The genetic variant serves as a fundamental biomarker for disease management, while the gene becomes the molecular target for treatment and therapeutic research focused on the underlying pathophysiological process of the disease. What does this mean, and how does it apply to the entire continuum of illness and medical care for PLWRD?

Here are some key elements to consider:

(a) When diagnosing a patient whose clinical presentation and history suggest a rare disease, especially if a genetic basis is suspected, it is crucial to identify the pathogenic genetic variant(s) that cause the disease. This identification provides a definitive etiological diagnosis. Genomic analysis, supported when necessary by multi-omics approaches, can facilitate this process.
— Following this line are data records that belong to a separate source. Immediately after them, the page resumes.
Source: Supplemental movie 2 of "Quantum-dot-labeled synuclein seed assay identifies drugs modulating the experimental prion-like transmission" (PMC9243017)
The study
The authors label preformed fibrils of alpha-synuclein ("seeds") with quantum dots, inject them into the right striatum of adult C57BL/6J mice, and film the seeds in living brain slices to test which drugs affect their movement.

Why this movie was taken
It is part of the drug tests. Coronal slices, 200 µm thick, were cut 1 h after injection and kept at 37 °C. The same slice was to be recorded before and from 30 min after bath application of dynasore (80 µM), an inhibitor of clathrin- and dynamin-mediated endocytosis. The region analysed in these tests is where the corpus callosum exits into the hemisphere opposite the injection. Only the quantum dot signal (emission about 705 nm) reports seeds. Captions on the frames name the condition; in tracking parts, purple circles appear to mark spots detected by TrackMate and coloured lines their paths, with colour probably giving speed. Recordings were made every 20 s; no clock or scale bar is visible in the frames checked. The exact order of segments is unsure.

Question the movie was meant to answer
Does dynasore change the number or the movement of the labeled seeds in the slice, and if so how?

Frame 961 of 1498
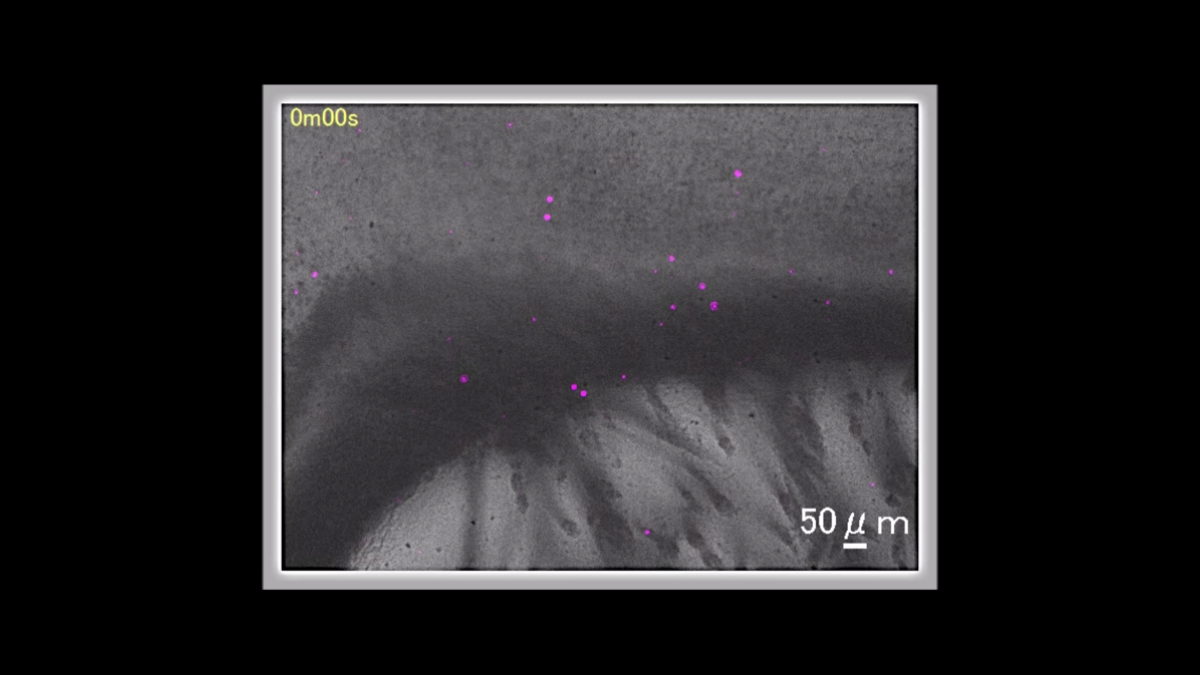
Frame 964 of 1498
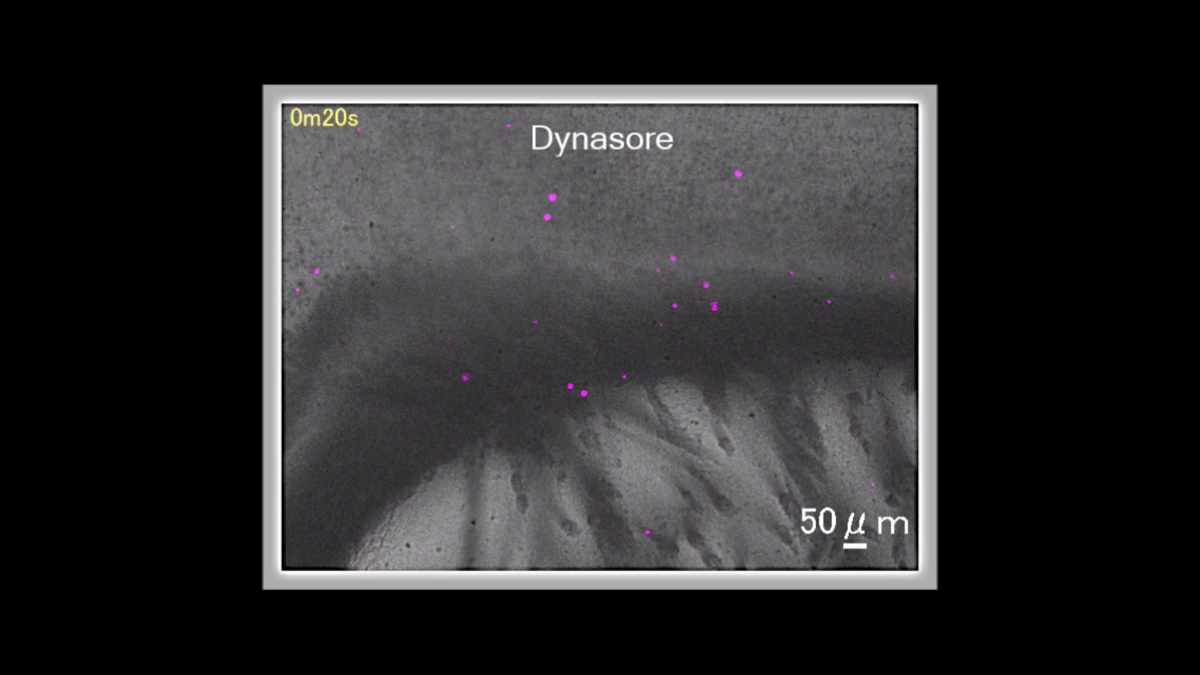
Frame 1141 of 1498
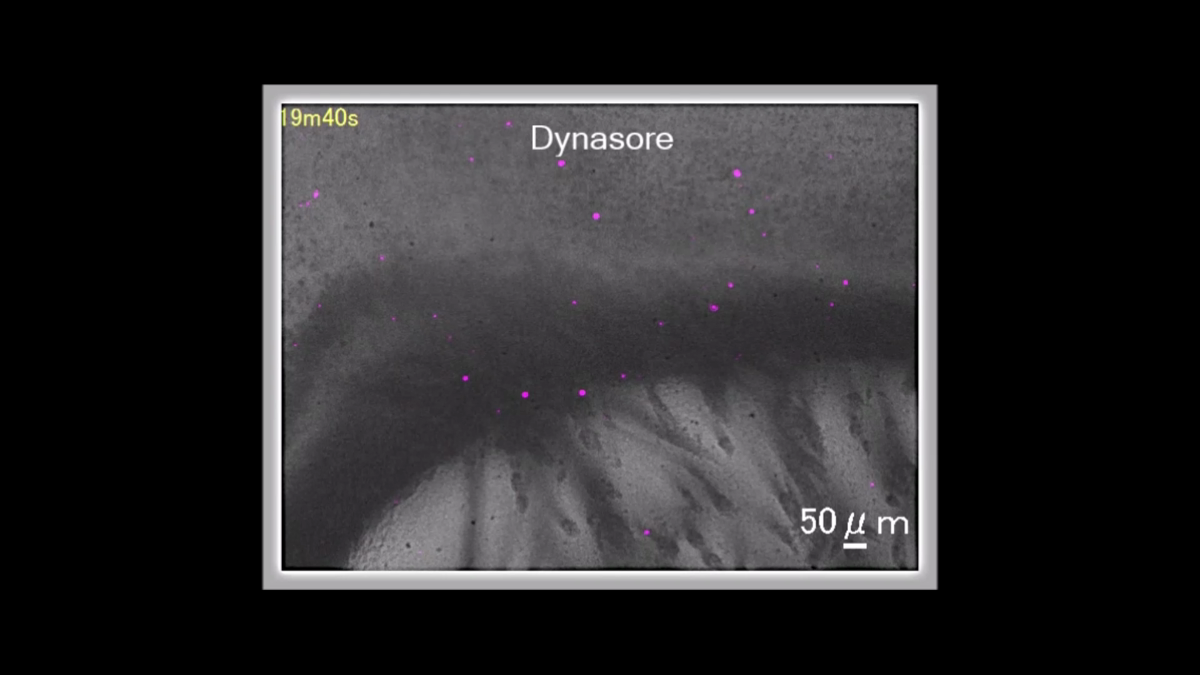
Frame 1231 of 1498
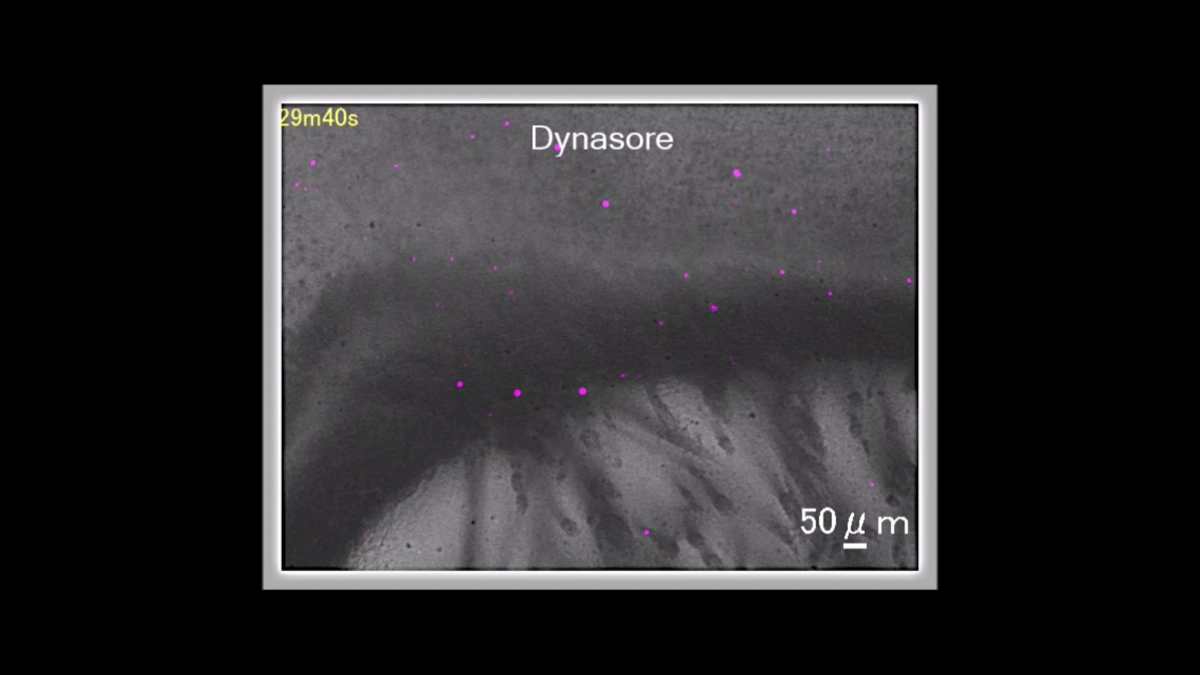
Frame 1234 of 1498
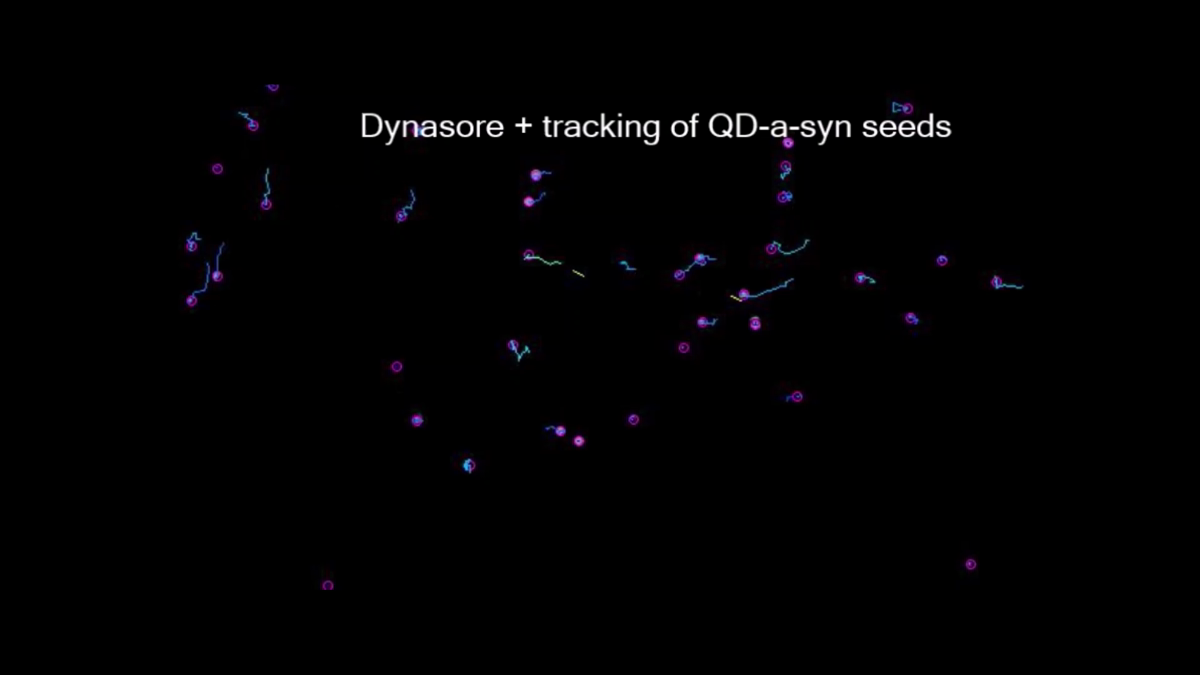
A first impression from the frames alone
An unlabelled dark speck appears to travel the same oblique way as the seeds, beside a fixed speck. Seen in frames: in the close-ups a small dark speck with no quantum dot signal shifts from image to image, away from the midline and toward the pia. It covers very roughly 150 µm in 22 minutes (about 0.1 µm/s by the scale bar). Another dark speck nearby holds its position, so the slice and stage are not drifting. From about 18 minutes a labelled seed climbs from nearly the same starting place in a similar direction, somewhat faster. Inference: if the speck is debris on or above the tissue, it is an accidental passive tracer. Some seed movement would then be fluid flow over or through the slice, which dynasore would not be expected to stop. The earlier notes argued for flow only from the seeds. The speck is small and its identity from image to image is inferred.

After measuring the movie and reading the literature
Unlabelled debris sometimes drifts alongside labelled protein seeds
In 2 of 7 recordings of mouse brain slices, unlabelled dark objects moved in roughly the same direction as nearby glowing protein seeds, and one cell-sized object tumbled along the nerve tract at seed speed before any drug, so some of the seed motion there might be drift in fluid, though that was not tested.

What cannot be tested here comes first: there is no depth, no bead, no fixed slice and no flow measurement in these files. That fluid moves the objects, and that it moves seeds, is inference.

What is seen is solid. Under dynasore one unlabelled dark speck is found in 90 of 90 steps, moving 167 µm in 29 minutes at 0.09 µm/s, while the tissue and most neighbouring specks hold still. It carries no quantum dot signal. It has company: seven moving dark tracks, probably six objects. Their headings resemble those of seeds crossing the same places, with per-track medians of 4 to 41 degrees and 15 of 17 close pairs within 45 degrees. Most of these crossings were not simultaneous. Seeds there go two to five times faster.

The strongest case is one body in movie 4, before drug. About 23 by 11 µm, it rests, travels 227 µm along the callosal border at 0.39 µm/s, turns roughly once on the way, and stops. No axon carries such a body, and the turning looks like passive tumbling. Of five mobile seeds beside it at the same time, four went within 45 degrees of its heading; two matched its speed well, one diverged by 55 degrees, two were much slower, and a sixth seed was still.

The counts limit the claim. Unlabelled movers are clear in 2 of 7 recording parts and weak in one. Four parts show none that convinced me, including the main Pre part where seeds move well, although planted moving specks were recovered 21-24 times out of 24 in every part. A flow that always carries debris is therefore not supported; there may simply be no loose debris there.

The paper's own data favour real transport as well. Colchicine slows seeds and motor inhibitors act by direction; activity drugs change seed number, with velocity mostly little changed; labelled tubulin and microtubules hardly migrate. The specks do not overturn this.

Best reading: local, probably intermittent fluid movement carried loose debris in two slices, and may have carried some seeds. Crawling cells remain possible for the dynasore specks, and debris and seeds could share the tract's direction for separate reasons.

Figures 1-5, S5 and S12, the Methods and the supplement legends do not mention moving debris; bright field served only for focus. The nearest other paper opened, PMC4793083, notes unbound quantum dots diffusing outside cells in slices. New here is the directed motion of unlabelled bodies beside the seeds.

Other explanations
1. Motile cells crawling (microglia, leukocytes), unrelated to seeds: about 20% overall. For: main speck 5.6 µm/min, ~11 µm, stop-and-go, slower than seeds. Against: the movie 4 body at ~23 µm/min turns end over end on a straight path. Not excluded for the dynasore specks.
2. Separate processes sharing tract geometry (seeds in axons, debris outside): about 15%. For: speeds differ under dynasore; no movers in 4 of 7 parts. Against: objects share outward sense as well as axis. One field gives limited evidence. This rival allows debris flow without any seed being carried.
3. Stage or tissue drift: excluded (at most 0.65 px; neighbours fixed).
4. Out-of-focus or dim seeds: about 3%. No magenta above surround; label below display threshold cannot be excluded.
5. Compression or linking artefact: excluded for the main speck (90/90 steps) and the movie 4 body (seen frame by frame). Possible for the weakest dark tracks.

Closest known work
PMC9243017 (source, opened): same movies; seeds move along the callosum, attributed to endocytosis and axonal transport; unlabelled movers not reported.
PMC4793083 (nearest other paper, opened, keyword passages): single quantum dots in acute rat brain slices; unbound dots diffuse rapidly outside cells and cannot be washed away. Same: a fraction of label may move outside cells. Differs: no directed motion, no unlabelled debris. What is left as new: unlabelled, even cell-sized, objects moving with seed-like headings, in 2 of 7 recording parts.
PMC5578736, PMC8815211 (search hits, not opened): diffusion versus convection of solutes in brain. PMC3192704 (not opened): pump-driven convection of particles in grey and white matter.
Six searches gave no report of this; drift of loose debris in wet preparations is ordinary in itself.

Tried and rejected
Stage drift. A mis-linked single speck (90/90 steps). Dark movers in main Pre (short links in texture, none convincing; 24 of 24 planted specks recovered, a check, so the gap counts against a constant flow carrying debris). Same planted test elsewhere: main dynasore 21/24, movie 3 Pre 24/24, movie 3 drug 24/24, movie 4 Pre 23/24, movie 4 drug 24/24, movie 1 21/24; planted specks had 40% contrast and steady speed, so fainter or stop-start ones could be missed. Strict filter left 4 real candidates in main Pre, 11 in dynasore, 3 in movie 3 Pre. Dotted lines in movie 3 Pre: unexplained, not used. Movie 3 sharpness boxes overlapped captions: not used. The first body track in a check jumped to a fixed neighbour at about step 20; redone in a check, where steps 20 and 28 are poorly fitted. Checks failed; a check ended after three parts and was completed in a check.

Next-generation DNA sequencing (DNA-seq), whether short or long reads, of the exome or genome, combined with RNA-seq and methylation profiles related to neurodevelopmental genetic syndromes (DNAm), enables diagnostic rates of approximately 50 percent of patients. As new biological insights and multi-omics knowledge continue to grow, this rate is expected to increase.

(b) Genes and the biological and biochemical pathways they participate in are therapeutic targets. This allows for the development of new genetic or pharmacological treatments aimed at specific targets. Notable examples include antisense oligonucleotide therapy and gene therapy for spinal muscular atrophy and drug repurposing strategies for Menkes disease.
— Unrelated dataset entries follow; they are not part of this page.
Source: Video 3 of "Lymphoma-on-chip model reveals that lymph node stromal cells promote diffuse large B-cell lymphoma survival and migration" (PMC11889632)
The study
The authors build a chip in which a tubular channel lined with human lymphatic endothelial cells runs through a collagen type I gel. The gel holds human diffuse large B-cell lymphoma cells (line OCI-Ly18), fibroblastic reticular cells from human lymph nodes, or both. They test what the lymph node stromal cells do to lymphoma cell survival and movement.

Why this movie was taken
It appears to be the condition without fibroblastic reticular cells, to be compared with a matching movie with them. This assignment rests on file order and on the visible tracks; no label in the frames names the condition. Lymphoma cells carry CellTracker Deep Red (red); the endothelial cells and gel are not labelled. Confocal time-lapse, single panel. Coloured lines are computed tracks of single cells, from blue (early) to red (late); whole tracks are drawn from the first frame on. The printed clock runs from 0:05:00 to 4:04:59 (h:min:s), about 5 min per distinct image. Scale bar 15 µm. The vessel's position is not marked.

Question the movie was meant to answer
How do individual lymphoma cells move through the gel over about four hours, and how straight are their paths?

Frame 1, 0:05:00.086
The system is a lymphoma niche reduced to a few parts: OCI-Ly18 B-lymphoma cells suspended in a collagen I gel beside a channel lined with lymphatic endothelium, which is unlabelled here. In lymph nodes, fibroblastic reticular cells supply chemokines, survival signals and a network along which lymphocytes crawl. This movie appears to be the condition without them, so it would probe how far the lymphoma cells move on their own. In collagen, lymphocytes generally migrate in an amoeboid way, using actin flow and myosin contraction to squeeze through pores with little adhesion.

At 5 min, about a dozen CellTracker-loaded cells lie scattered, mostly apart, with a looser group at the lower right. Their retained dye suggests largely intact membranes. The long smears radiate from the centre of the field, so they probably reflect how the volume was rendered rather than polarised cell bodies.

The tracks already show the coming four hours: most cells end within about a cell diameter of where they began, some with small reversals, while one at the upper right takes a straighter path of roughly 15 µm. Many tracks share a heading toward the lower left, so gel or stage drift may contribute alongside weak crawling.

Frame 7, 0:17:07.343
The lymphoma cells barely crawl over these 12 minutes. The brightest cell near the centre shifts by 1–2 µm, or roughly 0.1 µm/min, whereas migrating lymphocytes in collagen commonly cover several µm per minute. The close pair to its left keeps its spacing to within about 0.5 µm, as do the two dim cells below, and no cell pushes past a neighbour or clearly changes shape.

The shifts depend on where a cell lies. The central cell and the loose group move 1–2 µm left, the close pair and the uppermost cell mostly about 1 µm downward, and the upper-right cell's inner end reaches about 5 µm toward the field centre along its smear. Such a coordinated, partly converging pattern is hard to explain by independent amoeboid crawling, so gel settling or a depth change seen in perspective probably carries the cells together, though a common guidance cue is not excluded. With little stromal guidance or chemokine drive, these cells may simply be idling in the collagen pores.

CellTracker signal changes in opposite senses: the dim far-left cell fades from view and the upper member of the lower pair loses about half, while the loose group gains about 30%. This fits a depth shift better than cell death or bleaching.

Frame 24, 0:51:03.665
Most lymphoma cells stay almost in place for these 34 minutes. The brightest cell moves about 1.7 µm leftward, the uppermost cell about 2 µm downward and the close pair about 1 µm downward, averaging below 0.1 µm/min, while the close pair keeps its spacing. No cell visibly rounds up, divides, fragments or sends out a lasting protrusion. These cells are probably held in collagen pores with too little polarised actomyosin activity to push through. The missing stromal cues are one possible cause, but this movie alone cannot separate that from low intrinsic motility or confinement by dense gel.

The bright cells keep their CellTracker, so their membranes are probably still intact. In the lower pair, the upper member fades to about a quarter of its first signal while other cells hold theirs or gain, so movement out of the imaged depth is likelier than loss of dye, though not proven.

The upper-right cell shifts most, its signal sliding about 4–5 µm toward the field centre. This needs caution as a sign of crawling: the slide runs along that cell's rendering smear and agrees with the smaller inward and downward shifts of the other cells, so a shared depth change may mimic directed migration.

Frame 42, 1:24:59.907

(c) In reproductive medicine, studying genetic variants enables secondary prevention of having children affected by serious rare diseases. For couples with a family history of a rare monogenic or Mendelian disease, particularly those that manifest in childhood, pre-implantation genetic diagnosis or prenatal diagnosis of the pathogenic variant can be offered. The last can be done using fetal DNA obtained through chorionic villus sampling or amniocentesis. Currently, the analysis of circulating fetal DNA in maternal blood is primarily applied to identify chromosomal and genomic syndromes.

Additionally, there has been a rise in studies utilizing genomic analysis in newborn screenings, complementing traditional biochemical methods. This is particularly beneficial for rare diseases that lack biochemical, endocrinological, hematological or immunological markers, as genomic variant analysis may be the only available biomarker for many conditions. For recessive diseases, whether autosomal or X-linked, systematic screening of carriers in the general population can facilitate primary prevention.

(d) Finally, the availability of the genetic variant(s) in a patient and his/her family, along with family history, allows for more accurate and targeted genetic counseling. This genetic counseling helps people understand and adapt to the medical, psychological and familial implications of genetic contributions to disease. It includes assessing the chance of disease occurrence or recurrence, education about inheritance, testing, management, prevention, resources and research and counseling to promote informed choices and adaptation to the risk or condition.

We are exploring how understanding the mechanisms by which individuals develop illnesses can be leveraged to support people living with a rare disease. This offers hope for patients and their families, and has the potential to significantly improve their lives.